■ TO DO: The word "neurons" marks the lines you need; copy each of them from the data.

START RECORDED DATA

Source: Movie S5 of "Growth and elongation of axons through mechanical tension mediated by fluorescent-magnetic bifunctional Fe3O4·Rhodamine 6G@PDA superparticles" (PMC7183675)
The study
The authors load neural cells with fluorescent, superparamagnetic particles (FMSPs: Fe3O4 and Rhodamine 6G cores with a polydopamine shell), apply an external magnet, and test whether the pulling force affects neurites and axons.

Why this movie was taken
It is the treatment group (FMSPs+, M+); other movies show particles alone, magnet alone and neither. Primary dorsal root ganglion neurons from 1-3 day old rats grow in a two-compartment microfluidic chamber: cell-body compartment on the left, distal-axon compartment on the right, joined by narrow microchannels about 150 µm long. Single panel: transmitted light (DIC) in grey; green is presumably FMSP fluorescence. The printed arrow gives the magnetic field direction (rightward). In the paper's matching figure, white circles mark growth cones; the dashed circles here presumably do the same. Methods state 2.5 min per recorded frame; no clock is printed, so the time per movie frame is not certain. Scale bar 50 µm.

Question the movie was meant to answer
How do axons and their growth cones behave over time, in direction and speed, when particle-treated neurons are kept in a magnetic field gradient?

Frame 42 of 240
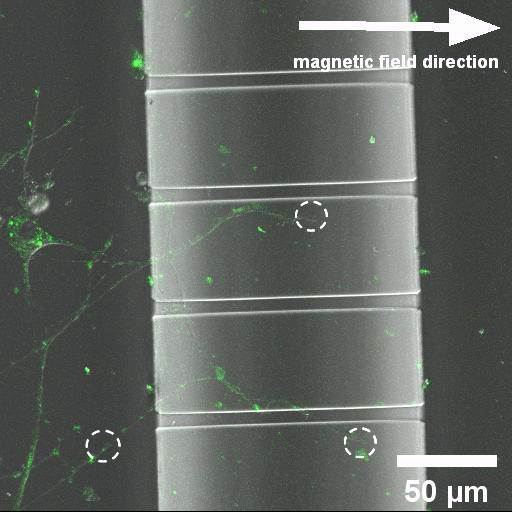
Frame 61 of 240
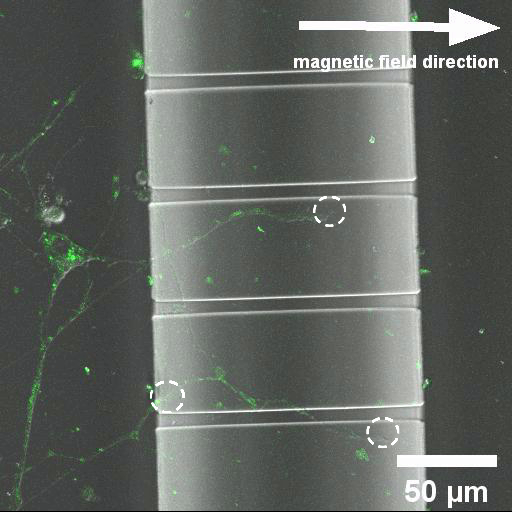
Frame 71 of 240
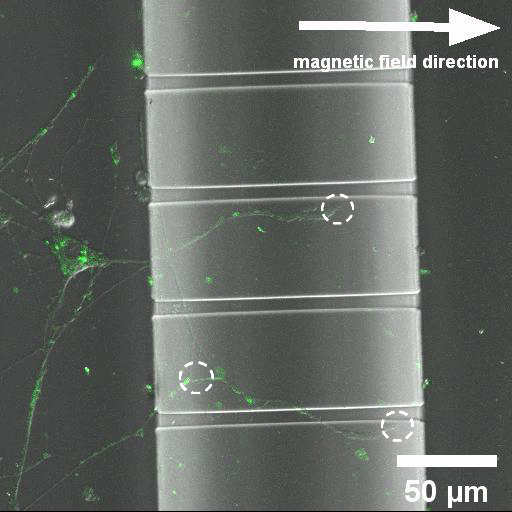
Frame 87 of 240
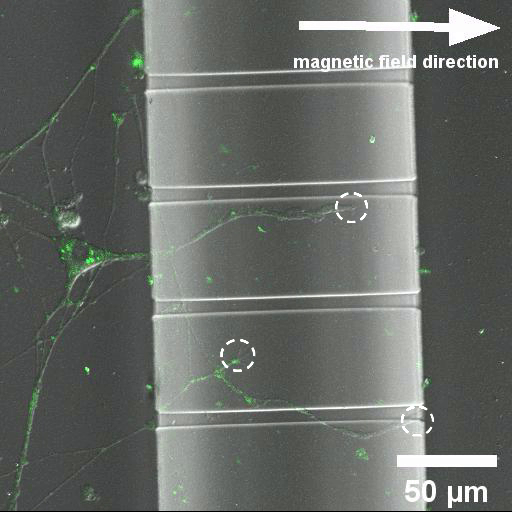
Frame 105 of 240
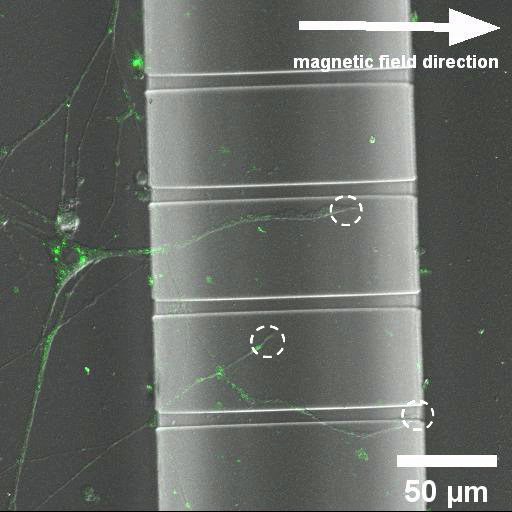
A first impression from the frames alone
The most heavily loaded 'neuron' may be a migratory non-neuronal cell. Seen: this cell is flat and angular with a clear nucleus, moves tens of µm in total, remodels from several processes to a spindle, and ends with a broad, blunt distal end just short of the wall. Continuity with the upper axon shaft is not obvious in the last frame. Established: cultured sensory neuron bodies are usually round and fairly stationary, while Schwann cells and fibroblasts are flatter and motile. Inference: the cell may have been riding the axon rather than giving rise to it. The magnet would then be acting mainly on a glial or fibroblast load, and the upper axon's own soma would be elsewhere.

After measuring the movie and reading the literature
Heavily magnet-loaded cell crawls beside nerve fibres
In one movie meant to show magnets pulling on nerve cells, one flat cell carrying many magnetic particles crawls towards a nerve fibre that was already there and its nucleus backs away from the magnet for a while; it may be a supporting cell, but no stain was made to tell it from a neuron.

No stain or dye fill exists for this cell, so its type is untested. What follows concerns one cell in one movie.

The first reader's description holds. A flat, angular, particle-filled cell with an open nucleus is the largest green body in 30 of 30 sampled frames, within the window measured. Its nucleus moves about 48 µm by frame 165, at up to 27 µm/h, with stage drift of 2 px or less. It remodels from several arms to a spindle and in the last two frames shows a blunt front about 6 µm short of the wall.

Two added facts favour a cell moving along neurites. The upper shaft already crossed the wall at frames 1-4, when three strands met it, only one of them from this cell. And between frames 165 and 201 the nucleus went back about 20 µm and the green centroid about 10 µm, away from the magnet, while the front stayed near the wall. Steady magnetic drag does not explain that, though what does is untested.

Several results go the other way. The cell is joined to the junction from the first frame. The left-running strand disappears by about frame 50, so no other soma is shown to feed the shaft. For over 80 frames the cell tapers smoothly into the shaft. Green on the near shaft is modestly higher as the dense process arrives, and a green feature then travels outward about 54 µm; that could be load leaving this cell, or another growth cone. The nucleus is round. In Movie S2, non-round loaded cells did not move significantly more than round ones (63 against 21 tracks, p = 0.19). I put a non-neuronal cell at about 55% and a neuron moving its body at about 40%.

The preparation makes glia likely in general: no removal step is stated, and a near-identical enzyme mix gave Schwann cell and fibroblast cultures that both took up magnetic particles (PMC3326704), in other culture conditions. Flat loaded cells are common by eye in S2 and Fig. 3b.

The paper does not discuss this cell; Fig. 7a follows another axon, and Fig. S1 could not be displayed. The claim that the magnet acts mainly on a glial load is not supported beyond this field and says nothing about the 173 treated axons.

Side question for the authors: S6 and S8 appear to share a chamber field (3 of 4 debris pieces at one shift).

Deciding test: βIII-tubulin, S100/Sox10 and fibronectin staining, or dye filling.

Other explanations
(a) Neuron whose flattened soma translocates along its own leading process: about 40%. For: strand from frame 1, smooth taper, outward green feature, round nucleus. Against: blunt front at the end with the shaft still there, two other early strands, strong remodelling. Reversal does not decide, since neuronal bodies can also shift under tension. (b) Macrophage or other: about 5%. (c) Steady magnetic drag as the main cause of motion (separate from identity): about 10%; the rightward component fits, the 90 min body reversal under an unchanged printed arrow does not. Field effect on this cell is untested: there is no matched cell without a magnet. (d) Drift or splice: excluded as cause (drift 2 px or less).

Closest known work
Nearest opened: PMC3326704 (passages read): Schwann cells and fibroblasts from rat spinal ganglia take up magnetic particles, as microglia do in CNS cultures. Same: non-neuronal cells take the load. Left as new here: at most one uncertain cell moving along neurites in a magnetic-pulling movie. PMC10036769 (passages read) cites the same group's 2020 ACS Chem Neurosci paper on Schwann cell migration by magnetic actuation of the same particles (title only, not read). Abstracts only: PMC5368970 (magnetised Schwann cells driven by a field), PMC2869227 (microglial uptake in mixed cultures), PMC3241675 and PMC3445819 (Schwann cells migrating along axons; the latter opened, no passage matched), PMC11022966 (magnetic pulling on DRG explants).

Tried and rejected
Round against non-round motility in S2: no significant difference; jitter of a few µm may hide one; no positive control. Green on the shaft as a test of load transfer: inconclusive, since the ridge sometimes jumps to neighbouring neurites (frames 135, 159), the near-wall value rises modestly at 87-99, and an outward green feature starts at about frame 95. I therefore withdraw 'no load enters the shaft'. The tenfold rise left of the wall (29 to 301) is partly the cell body itself entering the window. Ridge width: too noisy. Fixed-position debris check failed (wrong positions), replaced by phase correlation. S6/S8 whole-field registration and body templates ambiguous.

END RECORDED DATA

■ EXERCISE ANSWER:
It is the treatment group (FMSPs+, M+); other movies show particles alone, magnet alone and neither. Primary dorsal root ganglion neurons from 1-3 day old rats grow in a two-compartment microfluidic chamber: cell-body compartment on the left, distal-axon compartment on the right, joined by narrow microchannels about 150 µm long. Single panel: transmitted light (DIC) in grey; green is presumably FMSP fluorescence. The printed arrow gives the magnetic field direction (rightward). In the paper's matching figure, white circles mark growth cones; the dashed circles here presumably do the same. Methods state 2.5 min per recorded frame; no clock is printed, so the time per movie frame is not certain. Scale bar 50 µm.
How do axons and their growth cones behave over time, in direction and speed, when particle-treated neurons are kept in a magnetic field gradient?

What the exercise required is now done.